__Activity__.
Write out the data below exactly, beginning with the first line and ending once the line that has "Why this movie was taken" is written.

————————

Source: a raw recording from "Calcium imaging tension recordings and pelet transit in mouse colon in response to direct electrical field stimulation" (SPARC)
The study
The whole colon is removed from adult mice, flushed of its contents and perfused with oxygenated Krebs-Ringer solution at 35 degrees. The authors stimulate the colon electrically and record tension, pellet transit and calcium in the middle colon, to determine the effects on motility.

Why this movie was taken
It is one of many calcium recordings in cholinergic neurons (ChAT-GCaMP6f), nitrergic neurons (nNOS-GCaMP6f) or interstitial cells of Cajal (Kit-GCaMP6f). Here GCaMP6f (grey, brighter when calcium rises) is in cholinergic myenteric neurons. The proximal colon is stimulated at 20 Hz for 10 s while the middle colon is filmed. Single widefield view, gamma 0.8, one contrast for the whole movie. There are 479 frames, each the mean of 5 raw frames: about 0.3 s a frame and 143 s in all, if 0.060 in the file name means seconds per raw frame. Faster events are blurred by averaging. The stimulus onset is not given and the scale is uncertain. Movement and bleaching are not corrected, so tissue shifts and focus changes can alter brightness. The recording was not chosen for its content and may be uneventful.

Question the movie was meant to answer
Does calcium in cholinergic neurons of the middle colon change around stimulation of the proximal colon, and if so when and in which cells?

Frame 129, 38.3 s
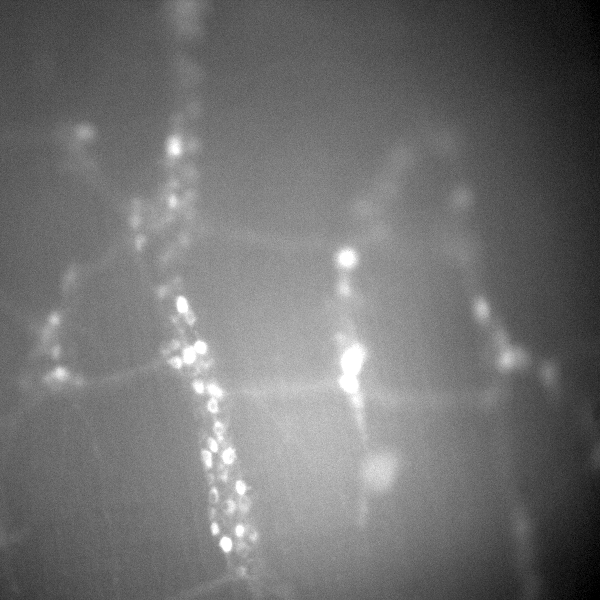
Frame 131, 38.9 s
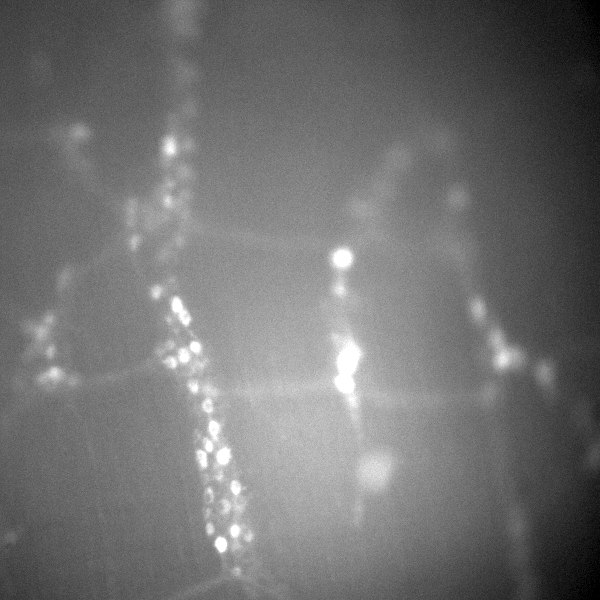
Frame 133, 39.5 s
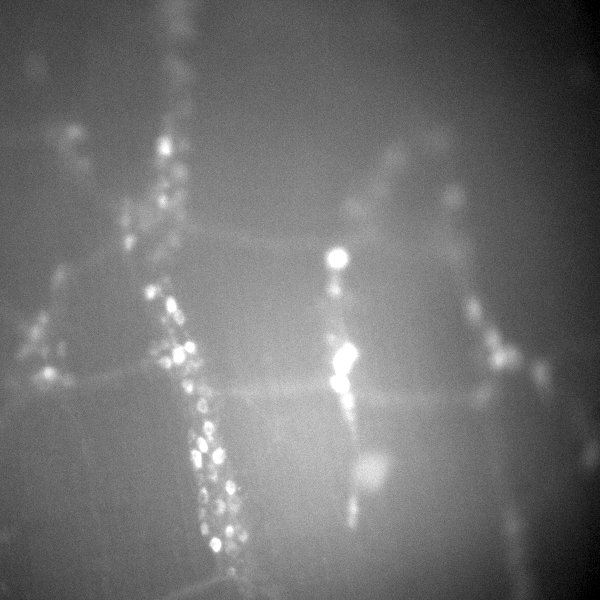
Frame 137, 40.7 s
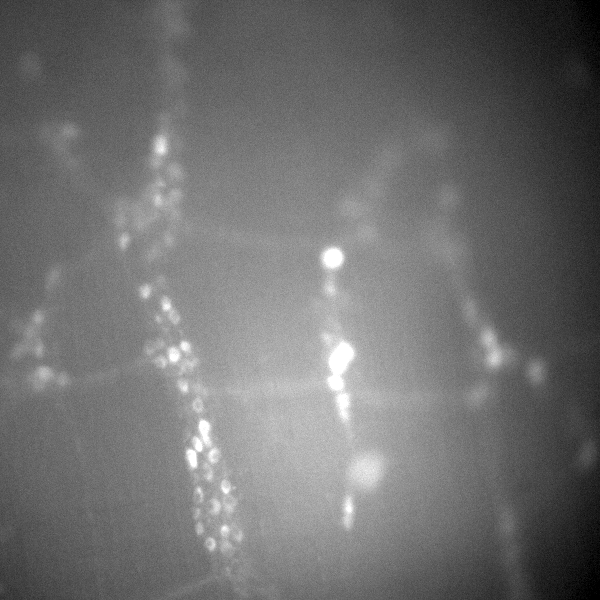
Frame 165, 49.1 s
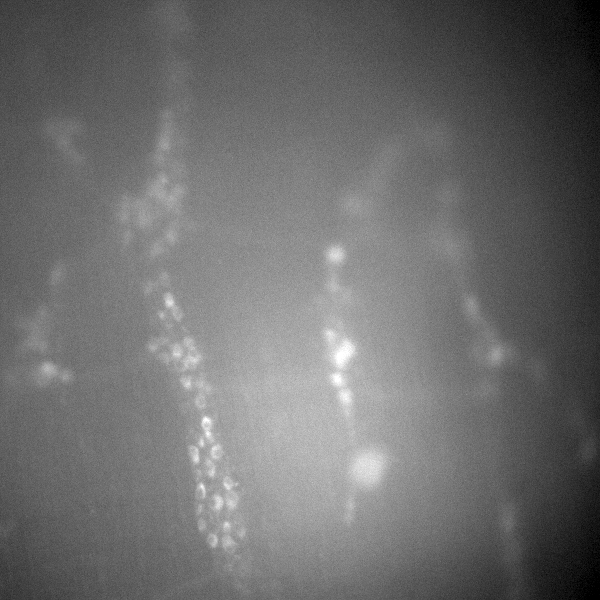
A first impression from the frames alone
A tract-entry neuron fires for longer on its own than during the evoked event. Position relative to the top pair of somata and the same elongated, pointed outline indicate that the soma bright at 73.3 s, 97.8 s and 38.3 s is one neuron; the notes treated these as separate cells. During the network event its calcium is intense for only about 1 s (37.7 to 38.6 s, faint by 38.9 s), while the tracts stay active for roughly another 10 s. Later it stays raised for about 3 s without network drive, at 70.9 to 73.9 s and 95.5 to 98.7 s. A cell able to sustain 3 s bursts but silenced after 1 s of strong drive is more easily explained by inhibition recruited with the drive than by simple intrinsic fatigue. Depolarization block or stronger afterhyperpolarization after intense firing remains possible. It could be a neuron class gated off during descending activity.

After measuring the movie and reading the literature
Evoked burst is split, not clearly cut short
One gut neuron followed through a whole movie answered the stimulus with two brief calcium peaks spanning about 2.3 seconds; two of its three unprompted bursts were somewhat longer and unbroken but the third was a single brief peak, so one trial does not show that the stimulus cut its firing short.

What cannot be done comes first: there is one cell, one evoked trial and no drugs, and the peaks are clipped, so no cause for any difference between evoked and spontaneous firing can be tested.

The first reader proposed that a neuron at a tract mouth bursts for about 3 s on its own but only about 1 s when driven, because of inhibition. The identity is right: registration places the soma at one position at 38, 71-74 and 96-98 s, and its two lobes rise and fall together in 4 of 4 events.

The duration contrast is weaker than claimed. The evoked response has two peaks, at frames 124 and 128, inside a span from 123 to about 131. At +20 grey levels it lasts 2.33 s, against 2.67 and 2.77 s for two spontaneous bouts and 1.07 s for a third, at 18.5 s, that the reader missed. So it is shorter than 2 of 3 spontaneous events and longer than 1 of 3. The stills skipped the first peak.

Evidence also goes the reader's way. The evoked bout is shorter than both long spontaneous bouts at every threshold. When neighbour light is reduced, by subtraction or by using the far side of the soma, it separates into two peaks of roughly 0.8 and 1.2 s at +20 to +25, while the long spontaneous bouts stay unbroken at 2.2-2.6 s. The evoked shape therefore differs from 2 of 3 spontaneous bouts, but each evoked peak resembles the third. Later bouts may look wider because baseline brightness rose after the tissue moved.

The cell is silent after about 39 s while some neighbours continue, two to about 49-50 s. Early stopping is common: 6 of 14 responders here, this cell included, and 4 of 12, 3 of 9 and 5 of 14 in three other ChAT movies were active for 3.3 s or less before the contraction. Longer spontaneous than evoked firing was not convincingly repeated (0 of 3 movies; mostly untestable).

The probable source paper, PMC11937701, matched by design, reports quick cholinergic responses to proximal stimulation, transient stimulation-locked responses and sporadic spontaneous activity. I found no within-cell burst comparison in the passages read. Published mechanisms that could end a train response early exist, but nothing here selects inhibition over adaptation or input that simply stops.

Verdict: a correctly re-identified cell with a split, early-ending response of a known kind; inhibitory gating is untested and has lost its main premise, because brief firing also occurs without the stimulus.

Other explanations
These overlap, as cellular causes of the early stop. 1) Inhibition or slow synaptic suppression recruited with the drive (about 10%): compatible with the split, early-ending response and with published mechanisms; not singled out by any measurement, and the 1.07-s spontaneous event removes the premise that only driven bursts are brief. 2) Adaptation, afterhyperpolarisation, depolarisation block or synaptic rundown: compatible; untestable, because clipping hides whether evoked firing was stronger. 3) Brief or intermittent synaptic input that stops: compatible with the two peaks and with staggered onsets among neighbours. 4) Motion or focus shortening the evoked bout (about 10% as a contributor): tissue has moved 12 px by frame 130 and 25 px by 140, but registration holds and adjacent somata keep their outlines. 5) Late bouts widened by better focus (about 15% as a contributor): baseline rises from 47 to 59. 6) Different cells: made unlikely by checks.

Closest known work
Nearest: PMC11937701 (opened; passages read): same tissue and reporter and the same proximal stimulus; reports quick cholinergic responses to proximal EFS, transient stimulation-locked responses and sporadic spontaneous activity. Left as new: only that one such cell gave a split, early-ending evoked response and two longer unbroken spontaneous bouts (1 trial). The neurons it reports shutting off at contraction are nitrergic. PMC4639702 (opened; passages): GCaMP3 in mouse colon; individual and long transients, and oral elongation appears to suppress some neurons; different stimulus. PMC8365335 (opened; passages): ChAT-GCaMP6f colon; half-decay about 0.55 s for single transients, which fits the short 18.5-s event. PMC5816811 (opened; passages): GABA-C blockade enlarges responses to 20-pulse trains in mouse ileum; amplitude, not burst length. PMC9232139 (opened; abstract and introduction passages): slow EPSPs first excite, then suppress fast-EPSP-evoked activity, tested in mouse colon.

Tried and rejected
Splitting the two lobes into two cells: r at least 0.992. A first combined population script printed nothing; rerun per movie. Whole-record analysis in other3 and other4 rejected: tracking fails near 50 s and baseline edges create false 6-s bouts. Replaced by a pre-contraction analysis, which recovers the focal cell at 2.4 s evoked and 1.2 s at 18.5 s (positive control). In main, 0 of 8 ROIs with both kinds of event had a longer spontaneous bout in a check, and 0 of 5; these include the focal cell twice, tied at 2.7 s by local-annulus thresholding. Neighbour-light test: 20% subtraction exceeds the measured bleed, so only 10% is used. Amplitude and integral comparison rejected because of clipping. Excerpting: the reader's still frames skipped the first evoked peak and the 18.5-s event. Averaging 5 raw frames (0.3 s) cannot create a 1-s against 2.7-s difference but could hide faster spikes; clipping flattens peaks, and single-plane widefield adds neighbour light.

————————

__Problem solution__.
Source: a raw recording from "Calcium imaging tension recordings and pelet transit in mouse colon in response to direct electrical field stimulation" (SPARC)
The study
The whole colon is removed from adult mice, flushed of its contents and perfused with oxygenated Krebs-Ringer solution at 35 degrees. The authors stimulate the colon electrically and record tension, pellet transit and calcium in the middle colon, to determine the effects on motility.

Why this movie was taken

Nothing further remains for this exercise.